Tourist visa applications from China have dropped by up to 80 percent during the past three months, a leading newspaper The Australian reports on Monday.
Chinese visitor numbers were down as much as 80 percent over the past three months after concerns over A/H1N1 flu and the global recession. In June, the numbers were down by 21 percent compared with the same period in 2008.
Incoming tourist applications from China - Australia's fastest- growing tourism market - have collapsed by up to 80 percent over the past three months, putting in doubt a forecast jump in numbers from the country of 6.4 percent this year, the report said.
In June, arrivals of total visitors from across northeast Asia fell 26 percent.
Last year, 356,000 Chinese visited Australia, spending a total of 2.2 billion Australian dollars (1.8 billion U.S. dollars). In the four months to April this year, just prior to the first confirmed case of A/H1N1 influenza in Sydney, 166,300 Chinese visitors had entered Australia, a six-percent increase on the same period last year.

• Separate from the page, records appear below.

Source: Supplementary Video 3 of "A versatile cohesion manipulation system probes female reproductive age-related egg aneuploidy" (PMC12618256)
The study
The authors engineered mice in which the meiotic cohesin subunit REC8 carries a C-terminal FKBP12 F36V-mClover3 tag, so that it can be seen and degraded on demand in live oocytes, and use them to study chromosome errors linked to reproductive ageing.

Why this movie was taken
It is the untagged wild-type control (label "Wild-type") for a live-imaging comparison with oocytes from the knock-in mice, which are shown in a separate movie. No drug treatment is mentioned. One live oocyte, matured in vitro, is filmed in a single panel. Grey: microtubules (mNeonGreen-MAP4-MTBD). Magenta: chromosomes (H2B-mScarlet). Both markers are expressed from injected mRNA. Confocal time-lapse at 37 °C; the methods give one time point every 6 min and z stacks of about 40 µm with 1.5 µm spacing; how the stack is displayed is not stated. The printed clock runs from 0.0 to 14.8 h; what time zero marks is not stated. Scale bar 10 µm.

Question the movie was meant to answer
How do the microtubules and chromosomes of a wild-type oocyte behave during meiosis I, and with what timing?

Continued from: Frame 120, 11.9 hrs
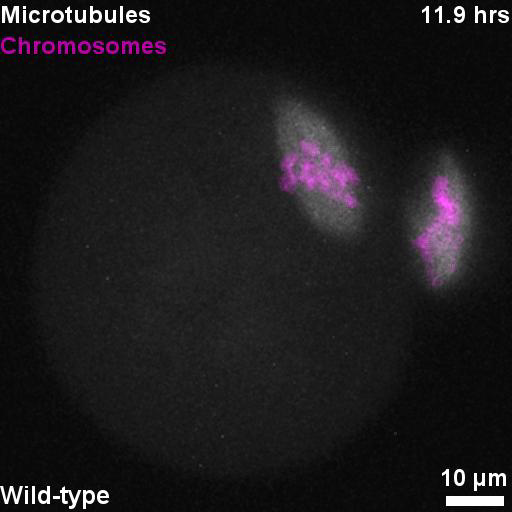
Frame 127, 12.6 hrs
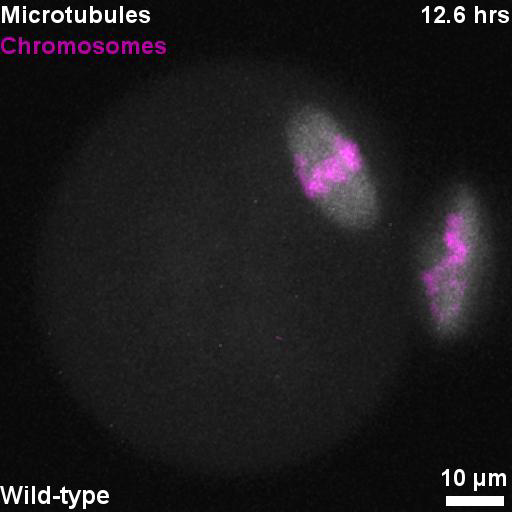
The oocyte is bringing its chromosomes into a metaphase II plate, and this congression takes about half an hour. At 12.0 to 12.1 h they still form a loose cluster across the middle of the spindle. They then pull together, and by 12.5 h H2B marks a compact band at the equator that persists at 12.6 h, with a short arm trailing toward one pole. Sister kinetochores are probably becoming bioriented, with centromeric REC8 resisting their pull. Because the band lasts while the spindle swings out and back, a viewing effect is a less likely explanation for the regrouping I noted.

The spindle shortens from about 28 to 24 µm and its ends become blunter, approaching the barrel typical of mouse metaphase II, although tilt may contribute.

The polar body's array instead lengthens to about 27 µm, but its chromosomes keep the same bent layout without forming a plate. It may lack working poles or enough congression factors. It also shifts some 7 to 8 µm around the oocyte.

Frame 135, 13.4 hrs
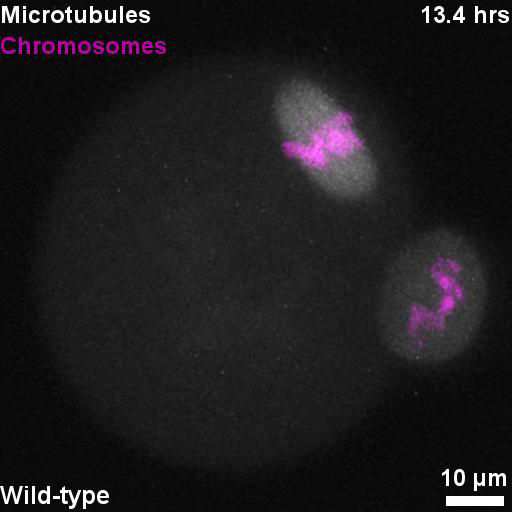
The oocyte holds a metaphase II spindle while its polar body abruptly loses its microtubule array. The oocyte's spindle stays near 24 to 25 µm long, and its chromosomes keep an uneven equatorial band whose outline shifts from frame to frame as attachments adjust and the spindle tilts. Sister chromatids do not separate, so centromeric REC8 is probably intact. Metaphase II arrest, which EMI2 maintains by restraining APC/C, would fit.

The polar body's array first lengthens steadily from about 27 to 38 µm, with tapering ends, probably stretching the small cell. Then, between 13.3 and 13.4 h, MAP4-MTBD becomes diffuse throughout a body about 19 by 24 µm, so the microtubules have largely depolymerised. The chromosomes remain condensed and bent, which argues against a completed return to interphase. Loss of ATP, rising calcium or early degeneration could be responsible. The polar body retains reporter, so gross membrane rupture is unlikely.

Collapse in one compartment alone supports functional isolation, though abscission remains unproven.

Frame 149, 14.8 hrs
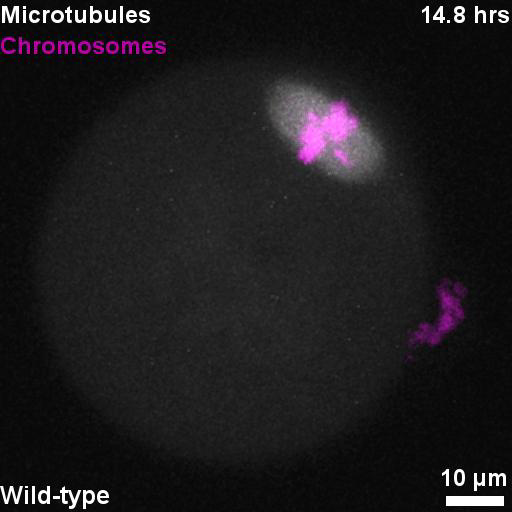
The first polar body swells and ruptures, while the oocyte keeps its metaphase II spindle to the end of the movie. From 13.4 to 13.7 h the polar body, with MAP4-MTBD still filling it diffusely, rounds up and its outline grows by about 14%. At 13.8 h the MAP4-MTBD has gone within a single six-minute step, leaving condensed H2B-labelled chromosomes, dimmer but in the same bent shape. Their persistence argues against a focus shift: soluble reporter probably leaked through a broken membrane while histone stayed on DNA. Swelling first suggests the membrane was losing control of water and ions, so the collapse at 13.4 h looks like early degeneration, known for mouse polar bodies. The oocyte's cytoplasm is unaffected, so abscission was probably complete, or the neck firmly plugged.

The oocyte's spindle stays about 25 µm long but swings some 10 to 15°, lying more parallel to the cortex. Its chromosomes spread into a broad cluster at 13.6 to 13.9 h, partly through tilt, then regroup. One small H2B body sits off the band at 14.8 h, perhaps a chromosome still adjusting its attachment. No anaphase II occurs, fitting EMI2-maintained arrest with centromeric cohesion intact.

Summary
A mouse oocyte must part its homologues once, keep sister chromatids together and discard half its chromosomes in a small cell. It does this with an acentriolar spindle that pulls against cohesin; neither REC8 nor separase is visible here, so their roles come from other work. The nucleus excluded MAP4-MTBD until 0.9 h and no longer did at 1.0 h, so the envelope probably broke down then, and chromatin was compact by 1.2 h. Bivalents spread over a microtubule ball by 2.8 to 3.2 h, then settled into a stable order by about 7 to 8 h. The spindle was clearly bipolar when seen side-on at 9.0 h. Homologues still formed one plate at 10.1 h, were separating at 10.2 h and lay in two sets at 10.3 h. The sets first moved to the poles; the spindle itself lengthened mainly after 10.7 h. The cleavage ring narrowed the spindle to a thread by 11.4 h. A second spindle formed at 11.6 to 11.7 h, its chromosomes gathered at the equator by 12.5 h, and it persisted without anaphase II to 14.8 h, while the polar body swelled and ruptured between 13.7 and 13.8 h.

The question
The movie answers it clearly for the order of events and for late timing, and partly for early steps. Frames at 10.1 to 10.3 h bracket anaphase I, about nine hours after envelope breakdown, at the late end of published mouse timing (PMC6168559). Frames at 10.5 to 11.4 h show polar body extrusion, and those from 11.6 to 14.8 h show the meiosis II spindle. Breakdown is read from loss of a faint exclusion zone, without a nuclear marker. The end-on view at 6.0 h hides when bipolarity and alignment arose, and movement along the viewing axis hides part of the path to the cortex. One transient laggard joined its set by 10.5 h, but correct segregation was not proven by counting. In the knock-in movie (Supplementary Video 4), exclusion is lost at 1.3 h and anaphase starts at about 10.8 h, an interval of 9.5 h against 9.2 h here. The two oocytes therefore keep similar time, but one of each gives no range.

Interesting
The polar body built a spindle-like array at 11.6 h that grew to about 38 µm without a plate, then collapsed by 13.4 h before the cell swelled and ruptured. In the knock-in movie the polar body also draws out a long array, but keeps it to the end, so collapse is not inevitable. That the array shares the oocyte's cell-cycle state but lacks working poles is a guess. A CDK1 sensor, pericentrin, calcium and membrane-integrity dyes would test this, with gentler illumination as a control for light damage.

The second spindle appeared across the old anaphase axis within minutes of the neck closing. Chromatin-driven nucleation or recycled midzone tubulin could supply it; I am confident of the timing, not the source. Photoactivated tubulin and Ran inhibition would separate these.

The first spindle turned from end-on to side-on and back between 8.2 and 9.4 h, moving at up to about 0.7 µm per minute, while its bivalents kept an ordered layout. The cytoplasm's faint microtubule texture did not travel with it, so active movement within the cell is likelier than whole-oocyte rolling, though that texture is weak. Surface beads as landmarks and three-dimensional tracking, with and without actin inhibitors, would decide.

By May, as Australia became one of the first countries in the world to be hard hit by the fast-spreading virus, 30 to 50 percent of bookings at agents in Beijing and Shanghai had been canceled.
In 2008, the top five origins for visitors to Australia were New Zealand, the United Kingdom, Japan, the United States and China. Tourism Australia's executive general manager for the eastern hemisphere Richard Beere said previously Australia was the first western nation to receive approved destination status from China 10 years ago and the market had been developing ever since.